● **Record excerpts**
▼

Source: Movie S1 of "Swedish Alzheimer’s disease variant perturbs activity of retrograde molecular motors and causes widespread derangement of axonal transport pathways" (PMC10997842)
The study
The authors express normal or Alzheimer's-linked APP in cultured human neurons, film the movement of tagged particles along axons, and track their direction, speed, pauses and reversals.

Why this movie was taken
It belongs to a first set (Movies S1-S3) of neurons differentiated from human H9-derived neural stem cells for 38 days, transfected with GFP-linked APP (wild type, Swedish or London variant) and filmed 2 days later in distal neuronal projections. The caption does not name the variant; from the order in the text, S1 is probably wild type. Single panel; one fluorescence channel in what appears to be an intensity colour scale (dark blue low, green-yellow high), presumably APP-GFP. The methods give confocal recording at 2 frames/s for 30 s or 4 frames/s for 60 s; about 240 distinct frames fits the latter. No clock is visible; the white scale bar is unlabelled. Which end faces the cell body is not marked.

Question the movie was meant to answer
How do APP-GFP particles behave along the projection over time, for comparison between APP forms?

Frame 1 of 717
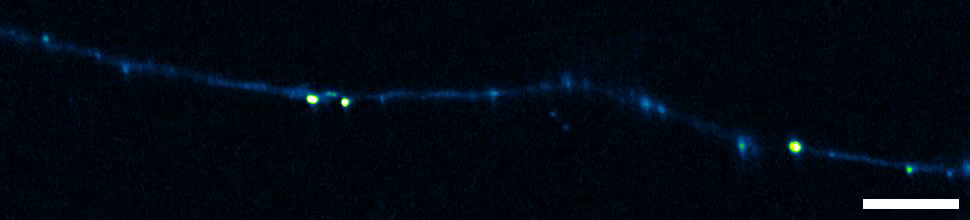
This is a thin distal projection of a human neuron, probably an axon, carrying APP-GFP as membrane cargo. APP is a transmembrane protein made in the cell body, so a distal projection depends on vesicles to deliver it. In other neurons, kinesin-1 carries APP vesicles outward along microtubules and dynein brings endosomal and degradative carriers back; opposing motors on one cargo can produce pauses and reversals. The experiment asks how often APP carriers run, stop or turn, and whether Alzheimer's-linked variants shift that balance; this neuron probably expresses the wild-type form.

At the start, the projection holds APP-GFP in two forms. A faint, nearly continuous signal traces the shaft, as in the close-up stretch without bright particles, and probably combines surface APP with carriers too small or dim to resolve. Discrete puncta stand out against it: a close pair and a third, separate one are far brighter than the rest, with several weaker ones scattered along the shaft. The brightest may be endosomes, lysosomes or clustered vesicles loaded with APP, while the dim ones could be single transport carriers. The shaft fades beside the third bright punctum, perhaps because it leaves the focal plane. One frame cannot show which particles are moving, and without a marked cell body, direction cannot be called outward or inward.

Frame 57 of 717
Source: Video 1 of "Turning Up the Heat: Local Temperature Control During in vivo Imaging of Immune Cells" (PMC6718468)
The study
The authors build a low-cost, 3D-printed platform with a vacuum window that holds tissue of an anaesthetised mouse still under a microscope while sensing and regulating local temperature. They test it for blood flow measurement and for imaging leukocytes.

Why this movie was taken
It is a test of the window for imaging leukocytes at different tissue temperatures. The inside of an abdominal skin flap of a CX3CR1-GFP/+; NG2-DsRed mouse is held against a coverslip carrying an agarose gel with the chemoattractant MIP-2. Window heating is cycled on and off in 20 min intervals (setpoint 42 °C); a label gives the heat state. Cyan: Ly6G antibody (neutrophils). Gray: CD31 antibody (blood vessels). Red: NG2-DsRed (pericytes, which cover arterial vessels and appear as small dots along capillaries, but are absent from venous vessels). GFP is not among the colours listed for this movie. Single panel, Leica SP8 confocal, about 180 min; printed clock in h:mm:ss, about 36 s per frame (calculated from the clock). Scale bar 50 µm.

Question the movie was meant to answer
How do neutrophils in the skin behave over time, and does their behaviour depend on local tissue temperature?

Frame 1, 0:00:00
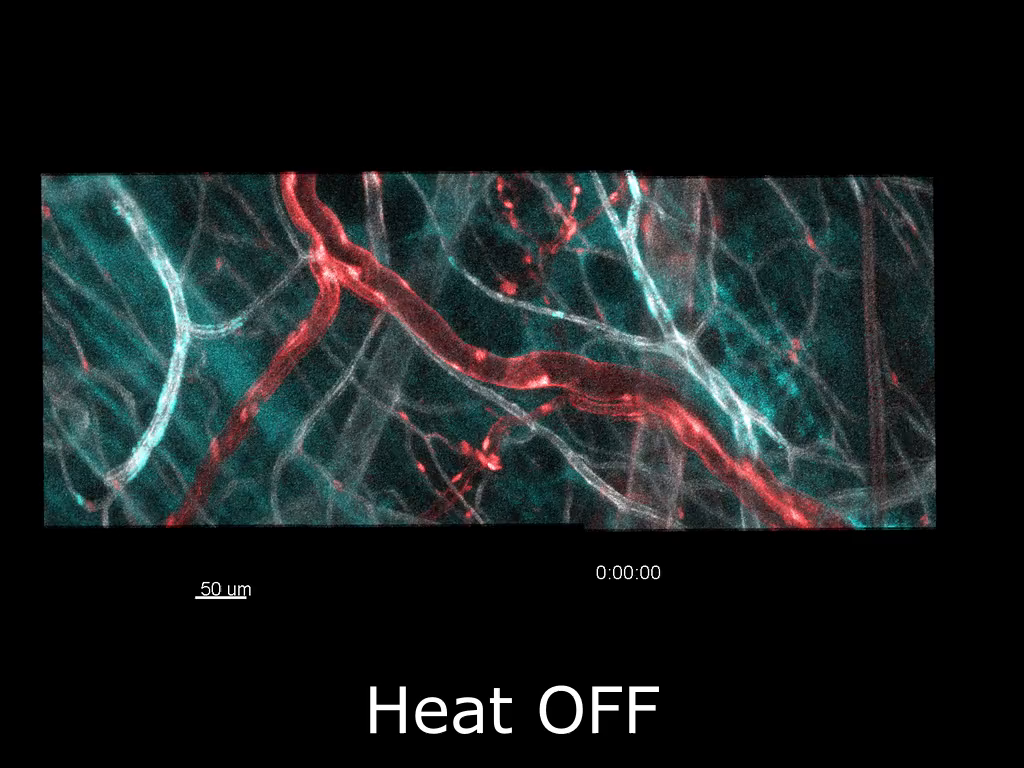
This skin flap holds a small vascular network and the neutrophils that can leave it. NG2-DsRed mural cells coat a branching arteriole and dot the capillaries as single pericytes, while the venules have CD31-labelled endothelium and no NG2 coat. Neutrophils normally exit through venules: selectins let them roll, chemokine signalling activates their integrins so they arrest and crawl, and then they cross the wall and migrate by actin-driven movement. MIP-2 from the gel should act through CXCR2 to drive this. Exposed skin tends to cool below core temperature, and cooling can slow both cell motility and local blood flow, so cycling the heat asks how far neutrophil behaviour is limited by temperature.

At the start, with heat off, recruitment has probably begun but looks modest. Ly6G signal lines the NG2-negative venules and is almost absent from the arteriole wall, as expected if neutrophils are adhering selectively to venular endothelium. Beside one venular junction, patchy Ly6G signal lies outside the vessels, with a few cell-sized clumps that may be neutrophils already in the tissue. The diffuse haze elsewhere is more likely free antibody or background than cells. A single frame cannot tell rolling, arrested and crawling cells apart, so it sets only the baseline distribution.

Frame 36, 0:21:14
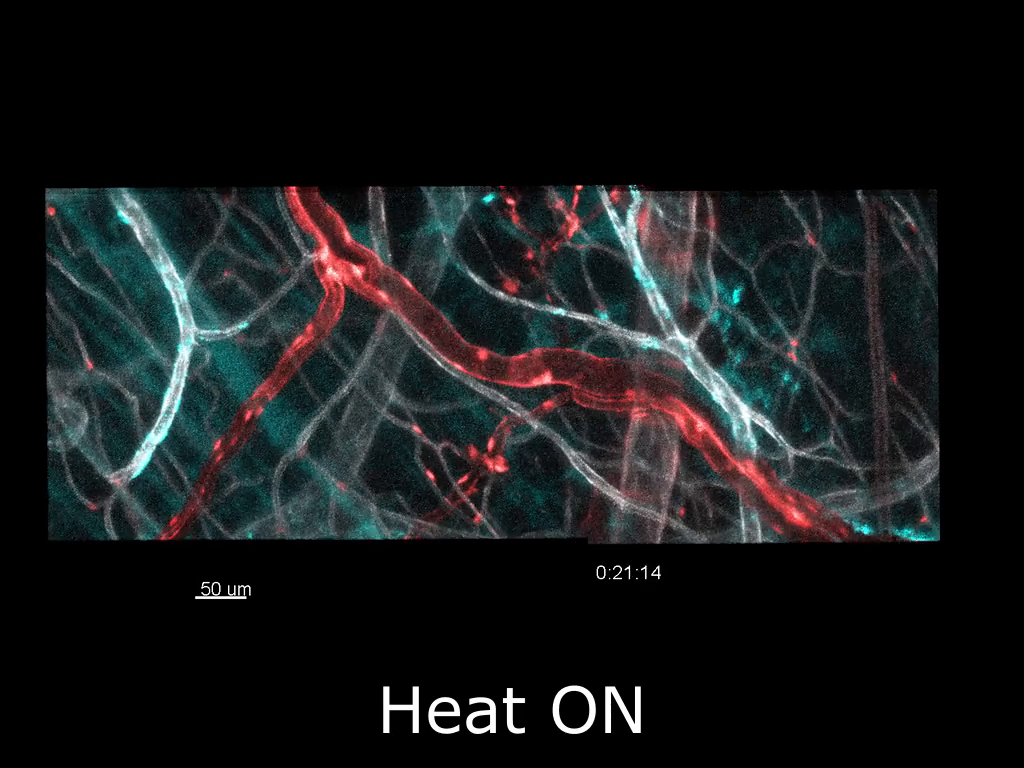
A neutrophil now appears to be migrating through the tissue while the skin is still unheated. Around 7–8 min, Ly6G signal curves off the NG2-negative venule just above its junction. A compact, bright cell then passes the neighbouring capillary and ends up beyond it, changing shape as it goes. If this is one cell throughout, it covered roughly 50 µm in its first 7 min, about 6–7 µm/min, and then barely shifted for the last 6 min. Its net displacement is only about 35 µm. Cool tissue therefore did not prevent a moderate crawl, and the stop shows how strongly one cell can pause without any change in the heater. Its exit through the wall is inferred rather than resolved. MIP-2 sensing through CXCR2 probably drives it.

The other clumps beside this venule hardly move, so they may be arrested neutrophils or tissue macrophages that have taken up antibody. My earlier reading of them as emigrated neutrophils is therefore uncertain. Ly6G still marks the venules, and the arteriole stays largely free of it.

Heating has only just begun, so this interval is essentially the unheated baseline. Brighter deep vessels now suggest a small focus shift, not a vascular response.

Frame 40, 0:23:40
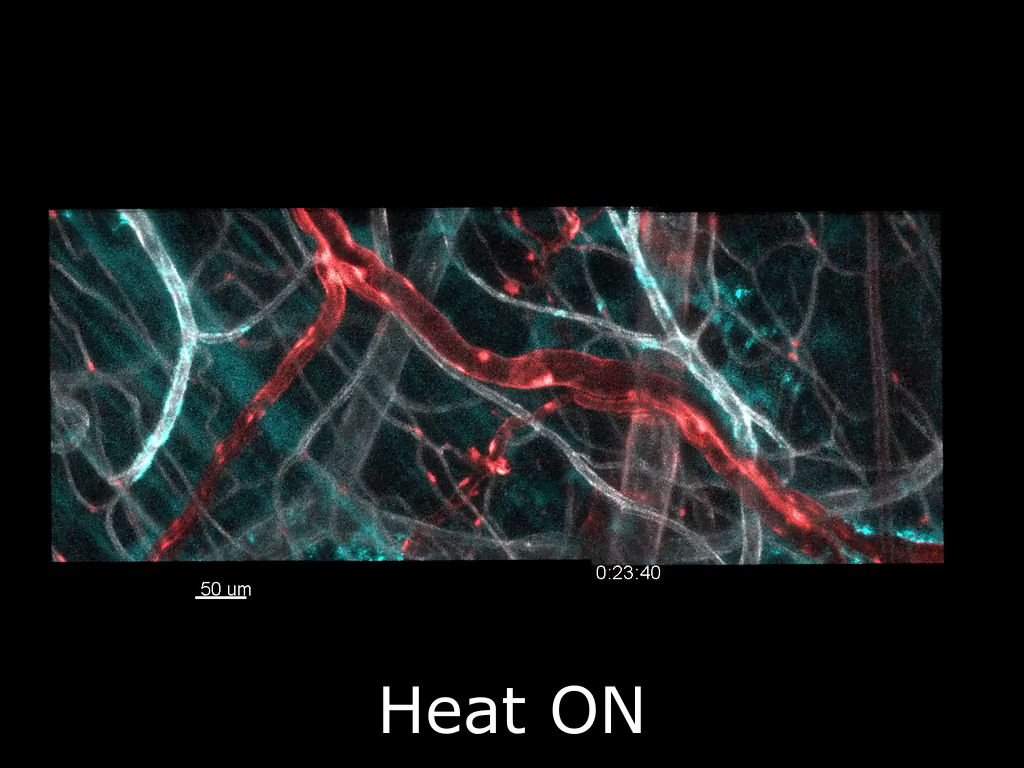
A second neutrophil is already crawling towards the first within the opening minutes of heating. A compact Ly6G-positive cell just outside the right-hand venule's junction becomes distinct by about 22 min and moves roughly 20 µm through the interstitium by the end, near 8 µm/min. It heads for the neutrophil that migrated earlier, which has settled beyond the small capillary and now shifts little and looks less compact. Both could be following MIP-2, or the first cell could be signalling to the second; the frames cannot tell these apart. The speed is only slightly above the first cell's unheated crawl, and the tissue is probably only partly warm, so this is not yet a temperature effect.

Elsewhere little changes. Ly6G-labelled cells still line the NG2-negative venules, the patch in one venule's side branch stays put for the whole 2.4 min as expected for firmly arrested cells, and the other clumps near the junction are fixed. The arteriole keeps its calibre, so there is no sign of heat-induced relaxation of its mural cells.

The granular Ly6G deposits appearing along the lower margin are not a burst of recruitment: the imaged area slid about 20 µm over the tissue, exposing material already there. That shift may reflect thermal expansion of tissue or window. These deposits could be neutrophil clusters or antibody taken up by macrophages.

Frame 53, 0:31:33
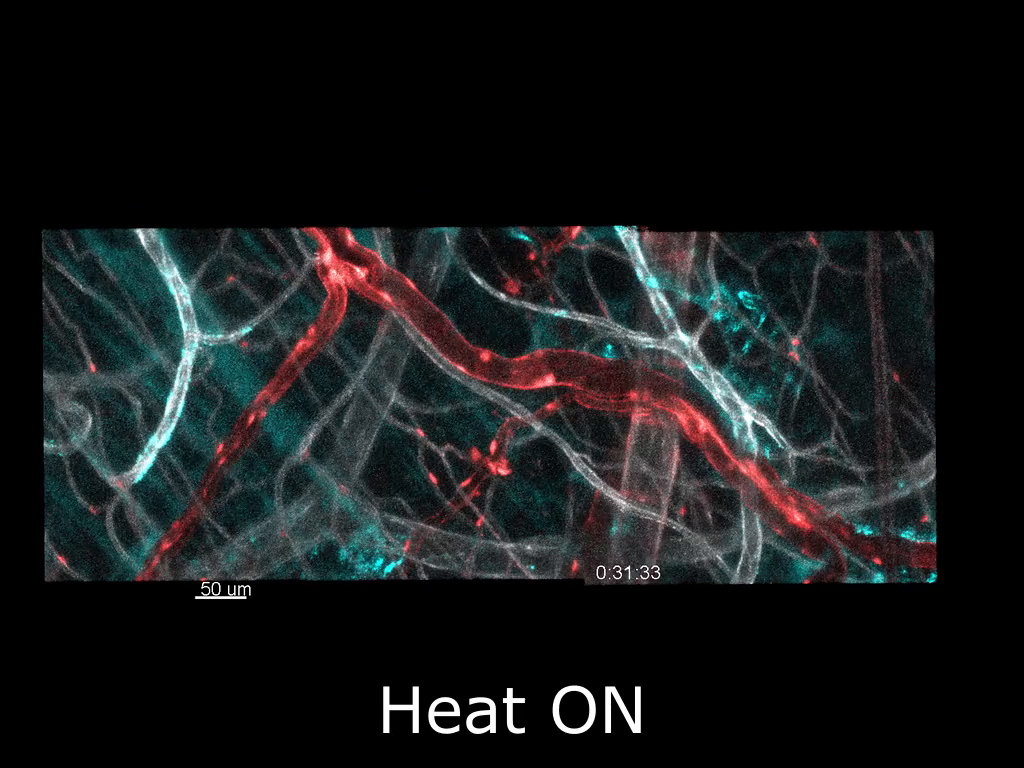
Around ten minutes into heating, neutrophils converge one after another on a single site beside the right-hand venule's junction. The second crawling cell covers another 20–25 µm by about 27 min and settles next to the first. Near 28 min, Ly6G signal on the venule wall just below the junction becomes a separate body and travels roughly 35 µm towards the same site in about 2.5 min, above 10 µm/min. Its start at the wall suggests emigration, although the crossing itself is not resolved. By the end, Ly6G signal also trails from the wall above the junction into the tissue, and the gathered cells form a looped outline about 30 µm long, too large for one rounded neutrophil. A compact cell also appears by about 28–30 min between this venule's side branch and the arteriole.

Repeated arrivals at one spot point to a local cue, perhaps from the first cells or from tissue damage, more than to a uniform rise in motility. Warming could still speed actin turnover and chemokine-receptor signalling, and continued MIP-2 diffusion would also raise recruitment with time, so one heating period cannot separate them.

The response is local: the fixed clumps below the site do not move, and Ly6G along the left-hand venule and the patch in its side branch stay put, as for firmly adherent cells. The arteriole keeps its calibre, giving no sign that vasodilation drives the change.

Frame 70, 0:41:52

▲

● **Work order**
Using the word "particles" as the filter, copy each matching line from the material.

● **Solution below**
The authors express normal or Alzheimer's-linked APP in cultured human neurons, film the movement of tagged particles along axons, and track their direction, speed, pauses and reversals.
How do APP-GFP particles behave along the projection over time, for comparison between APP forms?
At the start, the projection holds APP-GFP in two forms. A faint, nearly continuous signal traces the shaft, as in the close-up stretch without bright particles, and probably combines surface APP with carriers too small or dim to resolve. Discrete puncta stand out against it: a close pair and a third, separate one are far brighter than the rest, with several weaker ones scattered along the shaft. The brightest may be endosomes, lysosomes or clustered vesicles loaded with APP, while the dim ones could be single transport carriers. The shaft fades beside the third bright punctum, perhaps because it leaves the focal plane. One frame cannot show which particles are moving, and without a marked cell body, direction cannot be called outward or inward.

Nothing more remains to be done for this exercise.